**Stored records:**
◆ ◆ ◆
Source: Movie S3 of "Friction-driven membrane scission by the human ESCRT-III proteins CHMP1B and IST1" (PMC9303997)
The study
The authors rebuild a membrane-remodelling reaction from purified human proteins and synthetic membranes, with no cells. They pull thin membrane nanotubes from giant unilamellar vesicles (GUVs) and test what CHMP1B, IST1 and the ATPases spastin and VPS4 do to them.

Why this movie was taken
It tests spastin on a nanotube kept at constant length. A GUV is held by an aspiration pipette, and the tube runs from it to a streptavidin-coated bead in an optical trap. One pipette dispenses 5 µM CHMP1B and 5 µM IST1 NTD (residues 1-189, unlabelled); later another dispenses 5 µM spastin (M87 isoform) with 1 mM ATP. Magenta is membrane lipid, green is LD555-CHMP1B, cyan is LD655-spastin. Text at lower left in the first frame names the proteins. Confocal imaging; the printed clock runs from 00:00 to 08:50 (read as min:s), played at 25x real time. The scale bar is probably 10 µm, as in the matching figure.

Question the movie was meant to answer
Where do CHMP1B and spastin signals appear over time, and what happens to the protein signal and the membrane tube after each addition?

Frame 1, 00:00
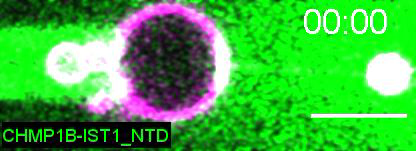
The system is a minimal membrane-remodelling machine: a lipid vesicle, the thin nanotube drawn from it to a trapped bead, and purified ESCRT-III proteins. The vesicle is a lipid reservoir whose tension is set by aspiration. With the tube's length held fixed, lipid can still flow between tube and vesicle as the tube's radius changes. Unlike most ESCRT-III proteins, CHMP1B and IST1 are known to coat the outside of membrane tubes, with CHMP1B against the lipid and IST1 over it, squeezing the tube. IST1 NTD lacks IST1's C-terminal MIT-interacting motifs, so spastin's MIT domain should bind mainly through CHMP1B's tail. Spastin, an AAA ATPase best known for severing microtubules, will test whether such a coat is dismantled, and whether the tube is cut or survives.

CHMP1B is already being delivered: its signal fills the solution on the bead side and inside the aspiration pipette, while the vesicle lumen stays dark, so the membrane is keeping protein out. Lipid and CHMP1B signals overlap along the bead-facing membrane, probably because CHMP1B binds where delivery is strongest, although the saturated display prevents measuring it. Only a faint streak marks the expected tube path, with no clear coat. Soluble CHMP1B may be masking one, so this is an early or pre-assembly state.

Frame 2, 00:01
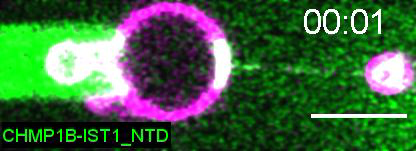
The nanotube already carries CHMP1B, at least in patches: as soluble protein clears from around it, CHMP1B stays along the line from vesicle to bead, strongest in a short segment at the vesicle end and weak and broken further out. This supports the earlier suspicion that free protein was hiding tube-bound CHMP1B. One second of clearing cannot separate unmasking from new assembly. The patchiness would fit separate coat segments that have not yet joined, although faint signal and noise could also break up the line.

The free CHMP1B was probably swept away as delivery paused or its pipette moved. The aspiration pipette stays filled, perhaps because its contents exchange slowly. The bead-facing vesicle membrane keeps a sharply bounded CHMP1B patch, so that protein is membrane-bound. The tube's own lipid signal is barely detectable, so any constriction by the coat cannot yet be judged.

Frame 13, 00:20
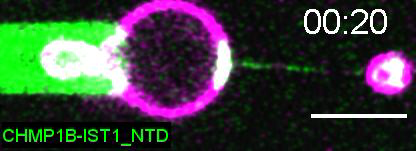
CHMP1B stays on the nanotube after the surrounding free protein has largely cleared, mostly within the first 5-8 seconds, which is what a slowly dissociating polymer would do. ESCRT-III coats elsewhere are likewise stable until an ATPase removes them. Two stretches recur in the same places, one beside the vesicle and one near mid-tube, so the patchiness noted earlier is not just noise. They probably reflect separate nucleation sites. The gap between them looks nearly bridged now, but it varies from moment to moment, so joining is not established. The stretch toward the bead remains almost bare, and with little free CHMP1B left around the tube, further growth may be limited.

The vesicle's bead-facing CHMP1B patch also keeps its boundaries; freely diffusing protein should have spread noticeably in 20 seconds, hinting at a cross-linked layer, although saturation limits this inference. The vesicle lumen stays dark, so its membrane remains sealed. No spastin signal is visible, making this the coat's baseline.

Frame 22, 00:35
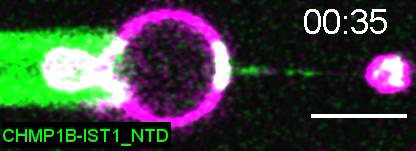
The CHMP1B coat holds without clear growth or loss. The same two stretches persist, one beside the vesicle and one near mid-tube, and the gap between them is again open, so the near-bridging at 00:20 was probably fluctuation rather than joining. With free protein gone from around the tube, the segments seem unable to extend, yet they show no clear shedding over 15 seconds, as expected of a stable polymer with no ATPase present.

The vesicle shifts sideways by about a micrometre with its pipette, and the tube pivots with it but stays straight and attached. Both CHMP1B stretches follow, confirming that they ride on the membrane. Faint lipid occasionally appears along the CHMP1B-poor stretch toward the bead, suggesting continuous, largely uncoated tube there. A coat that squeezes the tube would leave less lipid per unit length, but this signal is too close to noise to compare coated and bare radii. Spastin is still absent.

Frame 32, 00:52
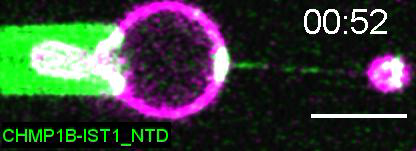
The tube's coat remains in its stable, ATPase-free state. CHMP1B still marks the same two stretches without retreat or bridging, and no spastin signal is visible. Its signal weakens by about a quarter beside the vesicle and less at mid-tube, but the tube's lipid signal there fades too, so the tube is probably slipping from the focal plane rather than shedding subunits. The tube stays attached at both ends, and faint lipid between and beyond the stretches supports continuous membrane there.

The clearer change is in the aspirated membrane. Its tongue lengthens by roughly 1-1.5 µm, mostly by 00:44, then narrows and by 00:52 looks streaked inside. This membrane sits in the CHMP1B-filled pipette without filling its bore, so bound CHMP1B-IST1 may be crumpling or reshaping it. A drift in suction could also stretch it, and the sharper pipette edges suggest that a focus shift contributes.

The bead-facing CHMP1B patch varies in length and appears shorter and more angular by 00:52. A stiff protein layer bent by the tube's pull could produce that shape, but movement through the focal plane could too, so the change is not evidence of disassembly.

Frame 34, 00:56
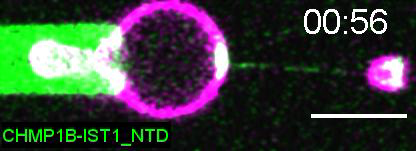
The CHMP1B coat on the nanotube stays in its stable, spastin-free state. CHMP1B keeps the same two stretches, with the gap between them still open, and the small breaks within each come and go from one moment to the next, so they are not shedding. The tube remains held at both ends, and the bead-facing vesicle patch also persists.

Only the aspirated membrane looks different: within two seconds its streaked interior gives way to an almost continuous, speckled CHMP1B and lipid signal, and its tip now looks like a rounded bulb on a narrower neck. So fast a change probably reflects soft, folded membrane moving through the focal plane, or the plane grazing its surface, more than new protein binding. This weakens the idea at 00:52 that the streaks showed progressive crumpling by the coat, though a coat-induced neck remains possible. Saturation there prevents telling the two apart.

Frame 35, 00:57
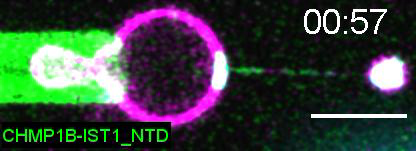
Spastin is starting to reach the system, ending the ATPase-free baseline. Its signal appears as a diffuse haze in the solution below the bead and, within the same second, tints the bead, the edge of the bead-facing CHMP1B patch, the membrane at the pipette mouth and, faintly, the tube: both CHMP1B stretches and a spot just beyond the mid-tube stretch on its bead side. The vesicle lumen and most of the CHMP1B-poor vesicle membrane show no such tint. Spastin is therefore probably being captured mainly by the coat, plausibly through its MIT domain on CHMP1B's tail, an interaction of low-micromolar affinity (PMC9477494). The bead itself also carries CHMP1B signal, so its tint does not separate specific from nonspecific binding.

CHMP1B remains in the vesicle-side and mid-tube stretches, and the tube still links vesicle and bead, so binding has not yet produced visible disassembly or cutting. ATP should be arriving too, but one second is too short to judge its effect.

The vesicle shifts by about 0.7 µm with its pipette, and the aspirated bulb looks hollow again, supporting a focal-plane explanation for its earlier filling.

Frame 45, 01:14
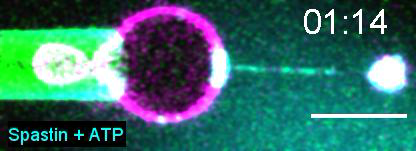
Spastin now reaches the coat in bulk, and the coat takes it up without visibly falling apart. The faint haze at 00:57 was only the leading edge of delivery: soluble spastin surges in from the bead side between 01:04 and 01:09, then spreads around the tube and into the pipette mouth. The vesicle lumen stays dark, so its membrane remains sealed.

On the nanotube, spastin rises well above the local haze on both CHMP1B stretches and only weakly in the gap, which strengthens the case for capture by the coat. One site breaks the match: a spastin-rich spot sits about a micrometre beyond the mid-tube stretch on its bead side, where little CHMP1B was detectable before. A short, sparsely labelled piece of coat may lie there, or spastin may bind something else.

Separated from spastin's overlapping display, the CHMP1B signal drops by roughly 40% as spastin arrives. Energy transfer to spastin's dye, saturation or a focus change could each do this, as could partial extraction, so it is not yet evidence of uncoating. Neither stretch retreats and the tube stays joined, so binding precedes any wholesale disassembly or cutting.

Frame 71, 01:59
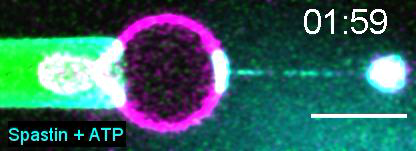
The coat holds spastin without visibly coming apart, about 50 seconds after spastin arrived in bulk. CHMP1B and spastin signals still coincide in the vesicle-side and mid-tube stretches, the gap between them stays open, and the tube still joins vesicle and bead. The separated CHMP1B signal is lowest around 01:30-01:40, at about half its pre-spastin level, and only partly recovers by 01:59. The aspirated bulb fades to a speckled disc and regains its outline over the same period, so focus contributes to the dip; subunits that had been extracted could hardly return, because little free CHMP1B remains.

Spastin haze around the tube thins by about a third, yet spastin on the coated stretches dips with focus and is then at least as strong as before, which supports retention on the coat over mere overlap with soluble protein. The spastin-rich spot beyond the mid-tube stretch also persists, still with little CHMP1B.

If ATP is present at working levels, any extraction must be slow, perhaps because the IST1 layer and neighbouring subunits lock CHMP1B in place, or because local spastin is well below 5 µM. Nothing yet indicates cutting.

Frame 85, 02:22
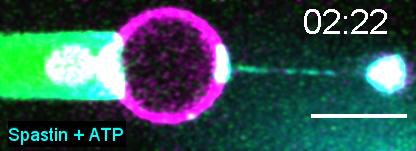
The spastin-loaded coat still resists disassembly more than a minute after spastin's bulk arrival. CHMP1B and spastin signals keep marking the same two stretches, with the gap still open, and neither shortens from its ends beyond the flicker. Soluble spastin around the tube thins noticeably while these stretches stay visible, strengthening the evidence for retention on the coat. Less spastin may now be available to bind, however, so slow extraction could reflect limited supply as much as a tightly locked polymer.

The vesicle drifts about half a micrometre with its pipette. The tube tilts with it but stays straight and joined to the bead, so it remains under tension and has not been cut.

The aspirated tongue shortens by roughly 0.8 µm, with some back-and-forth. If real, that is about 10 µm² of membrane, far more than a thin tube would plausibly take up by relaxing from constriction. Suction or focus drift is likelier than lipid refilling an uncoated tube.

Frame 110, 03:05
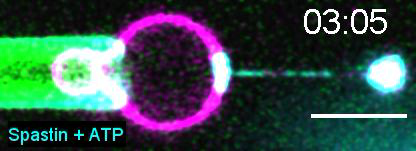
The coat gains spastin even as the supply fades, about two minutes after bulk arrival. Spastin above the local background rises by roughly a fifth on the vesicle-side and mid-tube stretches while soluble spastin around the tube drops almost to baseline, so this signal is bound protein and not haze. CHMP1B changes little on either stretch, so more spastin appears to sit on the same coat. Retention is therefore convincing, and extraction, if it is happening, remains too slow to see. The coat's extent changes by no more than about 0.3 µm. Faint lipid in the gap and toward the bead supports continuous membrane, and the straight, attached tube has not been cut.

Inside the aspiration pipette, from about 02:43, the axis turns dark and mottled, and the membrane bulb again shows a bright rim around a dimmer interior. The focal plane has probably moved nearer the pipette's middle. This qualifies the early "filled" reading: much of that CHMP1B may be stuck to the glass wall rather than free in solution, although dilution could contribute. The bulb's tip now shows lipid with relatively less protein signal, perhaps a sparsely coated region newly in focus; loss to spastin cannot be inferred.

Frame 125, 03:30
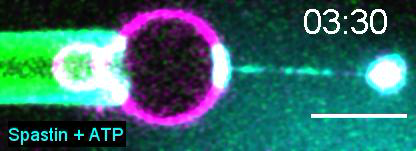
A second wave of spastin bathes the coat, which takes up more of it without visibly disassembling. Soluble spastin, which had been thinning since 01:59, surges back between 03:10 and 03:13, reaching the tube and vesicle within about three seconds and then staying level, probably because its delivery pipette or flow changed. The dark vesicle lumen shows that the membrane still keeps protein out.

CHMP1B and spastin keep marking the same two stretches, with the gap open. Spastin above the surrounding haze rises by a further fifth or so on both, and the CHMP1B signal does not rise with it, so a simple gain in focus is unlikely and extra binding is the better reading. Binding sites had therefore remained open. Renewed supply without visible coat loss weakens the idea that scarce spastin alone was limiting extraction, although some 17 seconds is a short test and ATP cannot be seen. Slow extraction from a tightly locked polymer, or spastin binding that is largely unproductive here, remains possible.

The tube tilts as the vesicle shifts about half a micrometre with its pipette, but it stays straight and attached, so it has not been cut.

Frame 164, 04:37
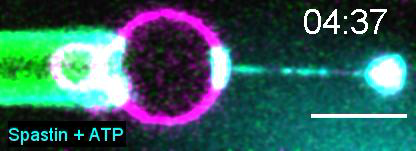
Spastin keeps loading onto the coat, and the mid-tube stretch begins to creep, about three and a half minutes after bulk arrival. Spastin above the haze rises by a further 20-30% on both stretches while soluble spastin around the tube gradually falls by about a third, so the gain is bound protein. The CHMP1B signal does not fall; it rises slightly, so a small improvement in focus may contribute. Neither stretch is lost and the gap stays open, which makes scarce spastin a weaker explanation for the lack of disassembly; a tightly locked polymer, unproductive binding or too little active ATP remain possible.

The spastin-rich spot at the bead-facing end of the mid-tube stretch shifts about 0.4 µm toward the vesicle, and the stretch's near end shifts less, although vesicle and bead keep their spacing. The coat may be compacting or sliding on fluid membrane, or the membrane may be flowing toward the vesicle beneath it.

Faint lipid appears intermittently in the gap and toward the bead, and the straight tube stays attached at both ends, so the membrane has not been cut. The aspirated bulb's lipid-rich tip varies in size without steadily expanding, so it does not indicate progressive coat removal there.

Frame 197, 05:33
◆ ◆ ◆
**Work instructions:** Take only the lines above from the one that has "Where do CHMP1B" through the one that has "Frame 2, 00:01" and reproduce them exactly, omitting any pictures.

**Reply to the task:**
Where do CHMP1B and spastin signals appear over time, and what happens to the protein signal and the membrane tube after each addition?

Frame 1, 00:00
The system is a minimal membrane-remodelling machine: a lipid vesicle, the thin nanotube drawn from it to a trapped bead, and purified ESCRT-III proteins. The vesicle is a lipid reservoir whose tension is set by aspiration. With the tube's length held fixed, lipid can still flow between tube and vesicle as the tube's radius changes. Unlike most ESCRT-III proteins, CHMP1B and IST1 are known to coat the outside of membrane tubes, with CHMP1B against the lipid and IST1 over it, squeezing the tube. IST1 NTD lacks IST1's C-terminal MIT-interacting motifs, so spastin's MIT domain should bind mainly through CHMP1B's tail. Spastin, an AAA ATPase best known for severing microtubules, will test whether such a coat is dismantled, and whether the tube is cut or survives.

CHMP1B is already being delivered: its signal fills the solution on the bead side and inside the aspiration pipette, while the vesicle lumen stays dark, so the membrane is keeping protein out. Lipid and CHMP1B signals overlap along the bead-facing membrane, probably because CHMP1B binds where delivery is strongest, although the saturated display prevents measuring it. Only a faint streak marks the expected tube path, with no clear coat. Soluble CHMP1B may be masking one, so this is an early or pre-assembly state.

Frame 2, 00:01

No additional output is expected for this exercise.